The thick sheet can be bended, along those creased folds, with ultimately 2 separate but symmetric shapes.
Meanwhile, as this picture shows, you could be holding the left side section, while pushing with the right hand.

[RJSV]

   As this next picture shows, the actual shape includes a box shape, as the middle piece; meanwhile each of the two outside pieces are doubled.
The effect is very nearly the same, as just described, until you attempt to 'hold' one of the pairs, as a set.   Thanks means pitching things in adjacent pairs...but that can slide, freely relative to each other
As a plus, this sliding between the pairs is, mechanically like a gear-box in that it amplifies the input arc, into the output linear activator.
   The whole thing will store 1 bit worth of state.

[RJSV]

    A bit of a closer photo shows the small over lap or displacement between the card paper material.   That will reverse to other card, for the bit 'set' state.

[RJSV]

   A bit of detail, on how the folding actions get a 5 X mechanical advantage.

   I'm considering a CCW (Counter clockwise) folding as when the center box structure folds, to the left from a top view overhead.

[RJSV]

   Next, is shown the positioning with everything brought to maximum travel, (or some climax).
Like I've said; the fold lines have been creased so things almost go 'pancake flat'.
It's full CCW, and you can see the 'pancake' effect; where the walls of the box are offset, by the amount of the small walls.

[RJSV]

For the alternate 'folding' state, (please see picture), that's a CW or clock-wise folded object.
   Mechanical advantage is from activating or pushing an arc about 6 inches, meanwhile the sliding output moves about 3/8 inch, correspondingly.
That's about 16 to 1.

[RJSV]

Imagine now yourself standing, and gently rubbing hands together.   It's the act of withdrawal, or pulling a hand inward, that's the power-move.   With the paper card model discussion, there is a pairing of two flaps, still allowing sliding.
When the card model INPUT is active, there is a section, or strip that is 'folded' over a point, but also that blunt 'point' moves, so the thing is put into tension, causing withdrawal from the play field.
   So, I'm not certain if the 'mechanical advantage' is due to the length of the short wall, (of interior box shape).

[RJSV]

   GOT MY BOOK  !!!
   Hello:
   My (Amazon delivered) Engineering Textbook, written by Bingim Young University Prof. Larry Howell is chock full of mathematics.

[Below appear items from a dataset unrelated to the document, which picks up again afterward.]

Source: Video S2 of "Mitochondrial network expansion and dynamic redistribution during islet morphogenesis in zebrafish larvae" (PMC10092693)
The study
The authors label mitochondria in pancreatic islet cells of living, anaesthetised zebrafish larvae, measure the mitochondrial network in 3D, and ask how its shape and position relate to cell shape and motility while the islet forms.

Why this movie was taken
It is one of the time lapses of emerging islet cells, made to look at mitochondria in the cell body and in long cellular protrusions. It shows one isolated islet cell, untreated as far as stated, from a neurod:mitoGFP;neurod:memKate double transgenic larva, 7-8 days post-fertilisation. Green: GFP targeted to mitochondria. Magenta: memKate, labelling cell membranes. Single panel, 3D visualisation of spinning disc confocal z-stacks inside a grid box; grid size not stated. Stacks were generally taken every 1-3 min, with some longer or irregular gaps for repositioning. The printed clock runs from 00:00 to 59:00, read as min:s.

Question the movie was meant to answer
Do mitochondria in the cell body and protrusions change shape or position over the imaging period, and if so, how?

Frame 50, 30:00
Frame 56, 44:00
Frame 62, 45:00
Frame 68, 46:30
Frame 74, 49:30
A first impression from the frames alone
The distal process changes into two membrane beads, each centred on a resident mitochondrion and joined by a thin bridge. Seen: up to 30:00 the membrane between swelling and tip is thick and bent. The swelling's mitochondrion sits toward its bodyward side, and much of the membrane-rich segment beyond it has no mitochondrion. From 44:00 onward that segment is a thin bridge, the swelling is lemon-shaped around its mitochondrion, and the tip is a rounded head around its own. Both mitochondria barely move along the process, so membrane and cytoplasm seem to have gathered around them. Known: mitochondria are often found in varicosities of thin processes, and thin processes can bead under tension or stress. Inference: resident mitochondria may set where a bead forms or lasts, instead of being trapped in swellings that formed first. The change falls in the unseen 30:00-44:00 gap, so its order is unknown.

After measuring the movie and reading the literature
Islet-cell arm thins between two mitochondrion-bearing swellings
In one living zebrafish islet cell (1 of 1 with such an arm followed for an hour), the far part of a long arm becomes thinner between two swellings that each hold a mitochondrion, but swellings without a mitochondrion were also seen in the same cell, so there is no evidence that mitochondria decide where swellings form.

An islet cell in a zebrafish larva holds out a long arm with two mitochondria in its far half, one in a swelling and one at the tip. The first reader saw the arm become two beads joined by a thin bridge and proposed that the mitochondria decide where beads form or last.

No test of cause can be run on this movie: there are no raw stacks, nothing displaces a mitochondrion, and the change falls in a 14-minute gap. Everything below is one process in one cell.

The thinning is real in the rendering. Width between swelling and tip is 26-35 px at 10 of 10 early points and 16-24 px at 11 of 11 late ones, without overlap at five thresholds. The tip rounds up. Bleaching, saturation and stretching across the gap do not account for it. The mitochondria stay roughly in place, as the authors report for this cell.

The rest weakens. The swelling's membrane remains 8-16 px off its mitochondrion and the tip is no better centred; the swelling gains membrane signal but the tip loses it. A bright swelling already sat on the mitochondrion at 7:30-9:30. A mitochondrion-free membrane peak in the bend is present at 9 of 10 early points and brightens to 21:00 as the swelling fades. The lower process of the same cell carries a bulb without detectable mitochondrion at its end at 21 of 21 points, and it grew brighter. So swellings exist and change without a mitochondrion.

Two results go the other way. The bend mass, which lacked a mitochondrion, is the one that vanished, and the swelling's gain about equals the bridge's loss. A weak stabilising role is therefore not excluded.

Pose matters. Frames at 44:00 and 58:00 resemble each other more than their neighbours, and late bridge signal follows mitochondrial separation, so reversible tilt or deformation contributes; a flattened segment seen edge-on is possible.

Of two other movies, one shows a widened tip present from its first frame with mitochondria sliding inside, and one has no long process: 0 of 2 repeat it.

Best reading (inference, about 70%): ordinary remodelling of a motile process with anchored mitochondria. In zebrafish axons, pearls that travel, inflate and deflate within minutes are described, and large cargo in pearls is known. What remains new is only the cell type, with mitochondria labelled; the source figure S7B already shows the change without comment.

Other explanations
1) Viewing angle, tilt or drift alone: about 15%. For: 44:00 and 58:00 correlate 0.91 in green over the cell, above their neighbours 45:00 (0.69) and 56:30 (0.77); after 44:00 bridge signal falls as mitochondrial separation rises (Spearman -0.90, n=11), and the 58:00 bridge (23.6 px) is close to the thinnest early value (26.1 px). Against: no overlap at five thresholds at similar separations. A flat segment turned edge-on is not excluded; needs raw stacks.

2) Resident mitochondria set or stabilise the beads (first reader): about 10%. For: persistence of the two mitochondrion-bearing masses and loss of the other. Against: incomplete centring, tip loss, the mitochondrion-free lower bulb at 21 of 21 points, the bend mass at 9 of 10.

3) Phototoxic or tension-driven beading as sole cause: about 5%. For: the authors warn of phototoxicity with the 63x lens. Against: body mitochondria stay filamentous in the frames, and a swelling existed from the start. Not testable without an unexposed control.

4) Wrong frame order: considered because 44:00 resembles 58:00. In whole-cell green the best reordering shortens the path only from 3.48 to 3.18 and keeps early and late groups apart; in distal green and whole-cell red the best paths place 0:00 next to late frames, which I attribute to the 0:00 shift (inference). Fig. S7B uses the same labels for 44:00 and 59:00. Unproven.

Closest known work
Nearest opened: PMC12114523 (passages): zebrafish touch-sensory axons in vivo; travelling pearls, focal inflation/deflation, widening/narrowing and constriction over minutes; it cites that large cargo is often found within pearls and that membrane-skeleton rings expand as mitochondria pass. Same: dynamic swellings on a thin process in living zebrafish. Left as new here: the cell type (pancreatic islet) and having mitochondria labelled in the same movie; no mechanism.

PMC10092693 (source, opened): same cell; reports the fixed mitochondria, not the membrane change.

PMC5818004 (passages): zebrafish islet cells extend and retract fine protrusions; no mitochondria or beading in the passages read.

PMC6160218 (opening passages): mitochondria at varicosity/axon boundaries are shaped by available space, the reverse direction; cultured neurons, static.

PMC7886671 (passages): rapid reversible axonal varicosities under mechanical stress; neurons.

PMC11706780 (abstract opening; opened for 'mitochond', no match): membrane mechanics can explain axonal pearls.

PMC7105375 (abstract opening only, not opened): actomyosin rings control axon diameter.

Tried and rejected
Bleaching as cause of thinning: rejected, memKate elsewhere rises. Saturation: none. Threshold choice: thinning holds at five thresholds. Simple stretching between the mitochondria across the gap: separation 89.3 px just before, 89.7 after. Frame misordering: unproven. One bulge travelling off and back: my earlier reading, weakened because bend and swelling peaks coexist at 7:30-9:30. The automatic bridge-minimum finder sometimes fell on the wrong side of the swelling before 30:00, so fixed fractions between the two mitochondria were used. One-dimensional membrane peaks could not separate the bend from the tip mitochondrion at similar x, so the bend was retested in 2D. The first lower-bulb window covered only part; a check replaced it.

   Besides the obvious, helping myself in dealing with 'flexible' mechanisms, (like digital gates and transmission lines operating mechanically),
where I've contemplated a couple of historical trendy technology.   The particle or light 'beam' weapons (1985'ish) and the whole nanotech labled things (1995'ish) as examples.
I think some efforts around the special tech innovations occur quietly, as academia and industry maybe have less interest in sensationalism.
   One related product comes to mind; that is those single-piece plastic lids and bottle closures that closely reflect the discussion in that textbook.   So now I'm wondering at what point did that single example get introduced, present now in various retail candy containers we see on the shelves, as truly improved?

   As a short review, the Mechanical Engineering Textbook;
   Goes into matrix math, and Modulus of Elasticity.
   Solving simultaneous equations and advanced algebra manipulations, as part of the mechanics and physics analysis.
   Navigating between Sines /Cosines / Tangents and imaginary numbers.
   Concepts of virtual displacements and virtual work.

   Appendix containing data on various properties of materials and geometries of fabrication.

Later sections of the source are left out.